→ **Exercise**
From the records below, copy out exactly the lines from the one containing "Migration and Survival" to the one containing "Frame 30 of 73", both included. Add nothing else.

===== Provided records

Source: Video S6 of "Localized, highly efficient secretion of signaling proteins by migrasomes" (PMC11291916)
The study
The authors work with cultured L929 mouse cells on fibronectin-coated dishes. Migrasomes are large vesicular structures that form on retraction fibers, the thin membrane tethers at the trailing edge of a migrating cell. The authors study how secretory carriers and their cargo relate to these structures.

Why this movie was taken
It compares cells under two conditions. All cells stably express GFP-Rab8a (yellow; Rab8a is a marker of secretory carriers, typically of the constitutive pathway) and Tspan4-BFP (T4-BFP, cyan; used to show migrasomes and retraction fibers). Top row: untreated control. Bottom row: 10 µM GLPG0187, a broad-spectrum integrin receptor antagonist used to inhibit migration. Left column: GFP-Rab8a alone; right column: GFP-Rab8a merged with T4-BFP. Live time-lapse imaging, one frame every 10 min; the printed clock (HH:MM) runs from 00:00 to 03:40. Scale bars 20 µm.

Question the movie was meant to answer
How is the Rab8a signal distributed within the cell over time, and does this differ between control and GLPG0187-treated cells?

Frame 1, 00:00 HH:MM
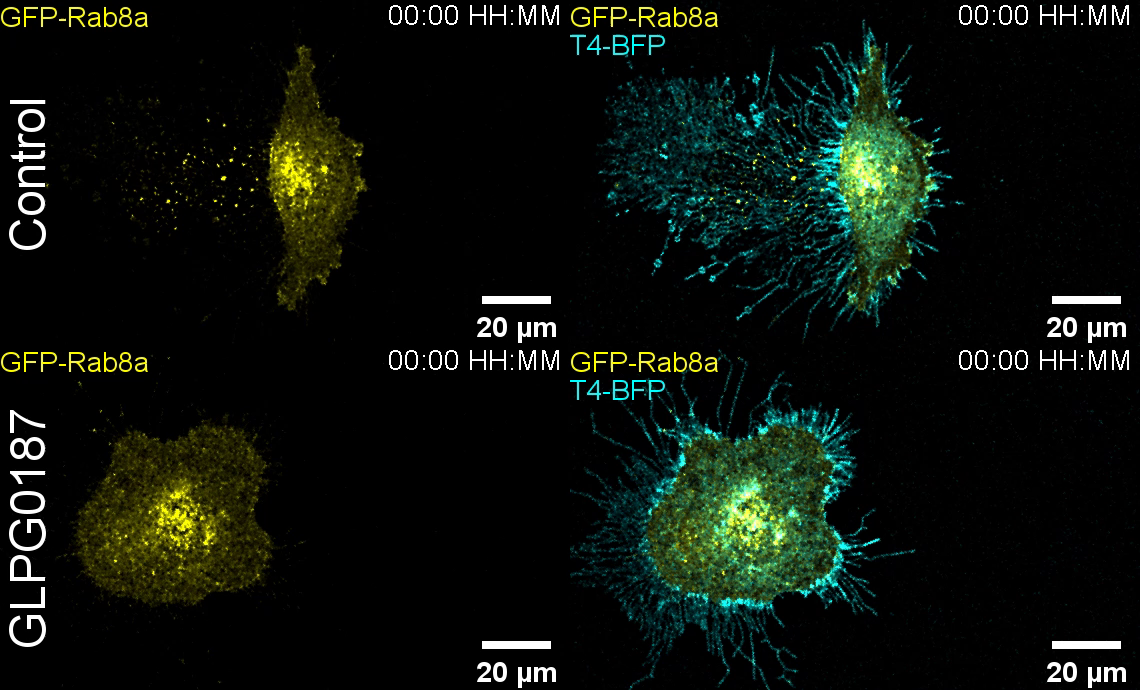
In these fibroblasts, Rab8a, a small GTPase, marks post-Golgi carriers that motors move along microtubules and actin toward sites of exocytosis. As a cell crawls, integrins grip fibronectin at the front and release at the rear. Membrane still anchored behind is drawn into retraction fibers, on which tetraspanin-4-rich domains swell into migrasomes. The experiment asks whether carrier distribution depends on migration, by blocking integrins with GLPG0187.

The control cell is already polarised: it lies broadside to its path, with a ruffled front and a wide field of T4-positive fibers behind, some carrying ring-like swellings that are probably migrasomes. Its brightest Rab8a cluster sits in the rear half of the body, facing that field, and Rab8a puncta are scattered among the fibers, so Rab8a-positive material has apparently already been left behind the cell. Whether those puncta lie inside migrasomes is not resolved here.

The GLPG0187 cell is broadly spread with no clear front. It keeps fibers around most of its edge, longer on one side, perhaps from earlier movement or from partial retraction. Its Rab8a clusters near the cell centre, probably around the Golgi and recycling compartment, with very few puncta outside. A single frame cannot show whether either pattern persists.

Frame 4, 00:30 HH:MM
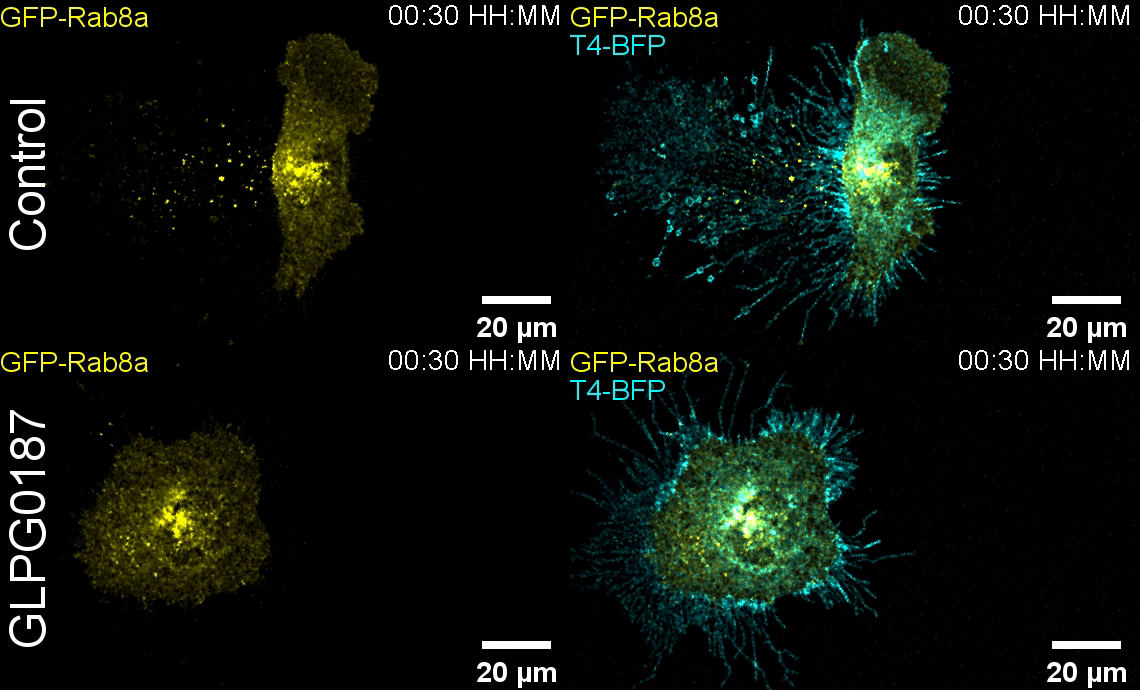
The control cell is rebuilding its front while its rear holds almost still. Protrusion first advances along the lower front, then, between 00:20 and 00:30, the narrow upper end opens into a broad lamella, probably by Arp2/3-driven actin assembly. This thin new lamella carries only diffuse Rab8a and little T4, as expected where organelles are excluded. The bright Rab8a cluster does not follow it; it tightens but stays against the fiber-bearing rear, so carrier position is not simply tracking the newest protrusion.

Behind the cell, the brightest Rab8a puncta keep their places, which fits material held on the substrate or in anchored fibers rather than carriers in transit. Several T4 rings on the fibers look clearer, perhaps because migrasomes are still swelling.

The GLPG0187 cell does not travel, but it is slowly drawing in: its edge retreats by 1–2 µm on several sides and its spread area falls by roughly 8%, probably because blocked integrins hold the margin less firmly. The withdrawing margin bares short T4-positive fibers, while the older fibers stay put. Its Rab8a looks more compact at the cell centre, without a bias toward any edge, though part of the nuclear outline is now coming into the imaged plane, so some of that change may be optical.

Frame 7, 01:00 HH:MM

==========
===== Provided records

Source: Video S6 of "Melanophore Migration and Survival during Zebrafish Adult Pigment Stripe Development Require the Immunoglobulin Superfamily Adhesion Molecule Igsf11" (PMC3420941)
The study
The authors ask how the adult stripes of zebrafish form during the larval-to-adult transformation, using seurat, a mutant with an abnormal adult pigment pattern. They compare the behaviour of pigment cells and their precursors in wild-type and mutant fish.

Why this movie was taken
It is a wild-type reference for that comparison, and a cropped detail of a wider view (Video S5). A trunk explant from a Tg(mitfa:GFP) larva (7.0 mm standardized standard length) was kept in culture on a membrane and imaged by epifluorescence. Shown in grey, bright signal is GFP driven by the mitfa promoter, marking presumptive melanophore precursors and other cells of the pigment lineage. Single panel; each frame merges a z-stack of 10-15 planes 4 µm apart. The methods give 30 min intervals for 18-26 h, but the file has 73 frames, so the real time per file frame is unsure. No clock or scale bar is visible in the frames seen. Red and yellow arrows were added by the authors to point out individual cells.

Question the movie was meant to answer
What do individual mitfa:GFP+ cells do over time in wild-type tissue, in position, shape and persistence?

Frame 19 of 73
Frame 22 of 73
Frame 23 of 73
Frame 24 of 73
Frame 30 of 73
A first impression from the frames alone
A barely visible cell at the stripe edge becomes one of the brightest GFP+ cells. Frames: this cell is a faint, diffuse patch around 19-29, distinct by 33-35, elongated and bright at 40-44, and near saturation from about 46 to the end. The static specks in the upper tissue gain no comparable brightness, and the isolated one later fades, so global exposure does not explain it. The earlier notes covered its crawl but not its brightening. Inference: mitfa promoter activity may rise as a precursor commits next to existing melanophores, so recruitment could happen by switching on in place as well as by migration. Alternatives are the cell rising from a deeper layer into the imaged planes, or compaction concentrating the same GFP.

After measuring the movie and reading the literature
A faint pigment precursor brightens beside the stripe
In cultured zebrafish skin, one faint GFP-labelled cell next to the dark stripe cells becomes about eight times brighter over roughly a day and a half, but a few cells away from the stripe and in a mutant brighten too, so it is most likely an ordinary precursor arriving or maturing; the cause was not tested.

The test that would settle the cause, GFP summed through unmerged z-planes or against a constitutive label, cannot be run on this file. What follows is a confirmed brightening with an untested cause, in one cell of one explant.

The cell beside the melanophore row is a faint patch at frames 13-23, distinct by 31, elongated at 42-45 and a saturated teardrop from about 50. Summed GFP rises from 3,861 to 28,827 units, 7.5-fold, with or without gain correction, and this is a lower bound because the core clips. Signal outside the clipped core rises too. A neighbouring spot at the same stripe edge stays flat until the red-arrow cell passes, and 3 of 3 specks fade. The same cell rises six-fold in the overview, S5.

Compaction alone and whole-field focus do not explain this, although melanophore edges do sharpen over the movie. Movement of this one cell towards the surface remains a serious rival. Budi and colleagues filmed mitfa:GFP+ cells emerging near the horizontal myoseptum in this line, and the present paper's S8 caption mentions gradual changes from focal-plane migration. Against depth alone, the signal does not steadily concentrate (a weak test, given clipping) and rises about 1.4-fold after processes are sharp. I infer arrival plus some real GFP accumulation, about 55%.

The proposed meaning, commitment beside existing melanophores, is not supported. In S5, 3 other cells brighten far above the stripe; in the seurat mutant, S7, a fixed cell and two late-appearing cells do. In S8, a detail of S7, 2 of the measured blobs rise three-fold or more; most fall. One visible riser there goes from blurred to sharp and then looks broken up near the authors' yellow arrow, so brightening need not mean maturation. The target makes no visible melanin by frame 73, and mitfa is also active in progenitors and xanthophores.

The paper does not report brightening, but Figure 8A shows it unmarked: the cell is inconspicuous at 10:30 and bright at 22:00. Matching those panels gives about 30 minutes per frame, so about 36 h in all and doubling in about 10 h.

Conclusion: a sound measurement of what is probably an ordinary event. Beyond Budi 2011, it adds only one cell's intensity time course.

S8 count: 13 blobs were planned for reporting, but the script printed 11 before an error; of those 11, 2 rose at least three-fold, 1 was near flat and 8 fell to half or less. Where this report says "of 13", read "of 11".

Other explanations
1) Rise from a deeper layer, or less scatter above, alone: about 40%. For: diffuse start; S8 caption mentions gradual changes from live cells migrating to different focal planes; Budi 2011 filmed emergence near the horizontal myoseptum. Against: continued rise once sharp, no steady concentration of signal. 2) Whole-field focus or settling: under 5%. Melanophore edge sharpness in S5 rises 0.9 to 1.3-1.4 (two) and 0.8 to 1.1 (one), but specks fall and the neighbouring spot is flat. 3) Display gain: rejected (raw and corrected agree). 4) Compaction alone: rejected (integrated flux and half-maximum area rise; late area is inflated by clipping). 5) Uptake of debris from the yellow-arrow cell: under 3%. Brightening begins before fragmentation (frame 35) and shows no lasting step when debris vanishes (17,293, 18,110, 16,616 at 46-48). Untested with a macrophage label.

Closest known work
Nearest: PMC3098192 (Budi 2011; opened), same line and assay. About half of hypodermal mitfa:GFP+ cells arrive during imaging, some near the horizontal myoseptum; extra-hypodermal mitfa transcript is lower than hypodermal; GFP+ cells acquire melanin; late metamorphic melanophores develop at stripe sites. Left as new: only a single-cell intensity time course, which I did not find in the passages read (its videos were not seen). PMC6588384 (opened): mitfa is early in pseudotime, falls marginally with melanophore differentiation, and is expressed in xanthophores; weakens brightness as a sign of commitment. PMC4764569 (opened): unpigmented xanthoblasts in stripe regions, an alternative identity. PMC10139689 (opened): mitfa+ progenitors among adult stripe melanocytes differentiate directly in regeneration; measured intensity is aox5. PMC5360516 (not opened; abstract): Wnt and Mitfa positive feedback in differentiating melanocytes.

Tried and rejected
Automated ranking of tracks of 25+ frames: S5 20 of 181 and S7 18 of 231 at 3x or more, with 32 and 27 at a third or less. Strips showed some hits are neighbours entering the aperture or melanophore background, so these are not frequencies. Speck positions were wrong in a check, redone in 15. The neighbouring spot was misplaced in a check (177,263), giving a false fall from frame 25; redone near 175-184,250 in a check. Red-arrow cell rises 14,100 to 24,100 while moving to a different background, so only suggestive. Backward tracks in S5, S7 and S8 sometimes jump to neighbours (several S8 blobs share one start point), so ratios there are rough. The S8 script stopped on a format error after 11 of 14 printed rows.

==========

→ **The answer**
Source: Video S6 of "Melanophore Migration and Survival during Zebrafish Adult Pigment Stripe Development Require the Immunoglobulin Superfamily Adhesion Molecule Igsf11" (PMC3420941)
The study
The authors ask how the adult stripes of zebrafish form during the larval-to-adult transformation, using seurat, a mutant with an abnormal adult pigment pattern. They compare the behaviour of pigment cells and their precursors in wild-type and mutant fish.

Why this movie was taken
It is a wild-type reference for that comparison, and a cropped detail of a wider view (Video S5). A trunk explant from a Tg(mitfa:GFP) larva (7.0 mm standardized standard length) was kept in culture on a membrane and imaged by epifluorescence. Shown in grey, bright signal is GFP driven by the mitfa promoter, marking presumptive melanophore precursors and other cells of the pigment lineage. Single panel; each frame merges a z-stack of 10-15 planes 4 µm apart. The methods give 30 min intervals for 18-26 h, but the file has 73 frames, so the real time per file frame is unsure. No clock or scale bar is visible in the frames seen. Red and yellow arrows were added by the authors to point out individual cells.

Question the movie was meant to answer
What do individual mitfa:GFP+ cells do over time in wild-type tissue, in position, shape and persistence?

Frame 19 of 73
Frame 22 of 73
Frame 23 of 73
Frame 24 of 73
Frame 30 of 73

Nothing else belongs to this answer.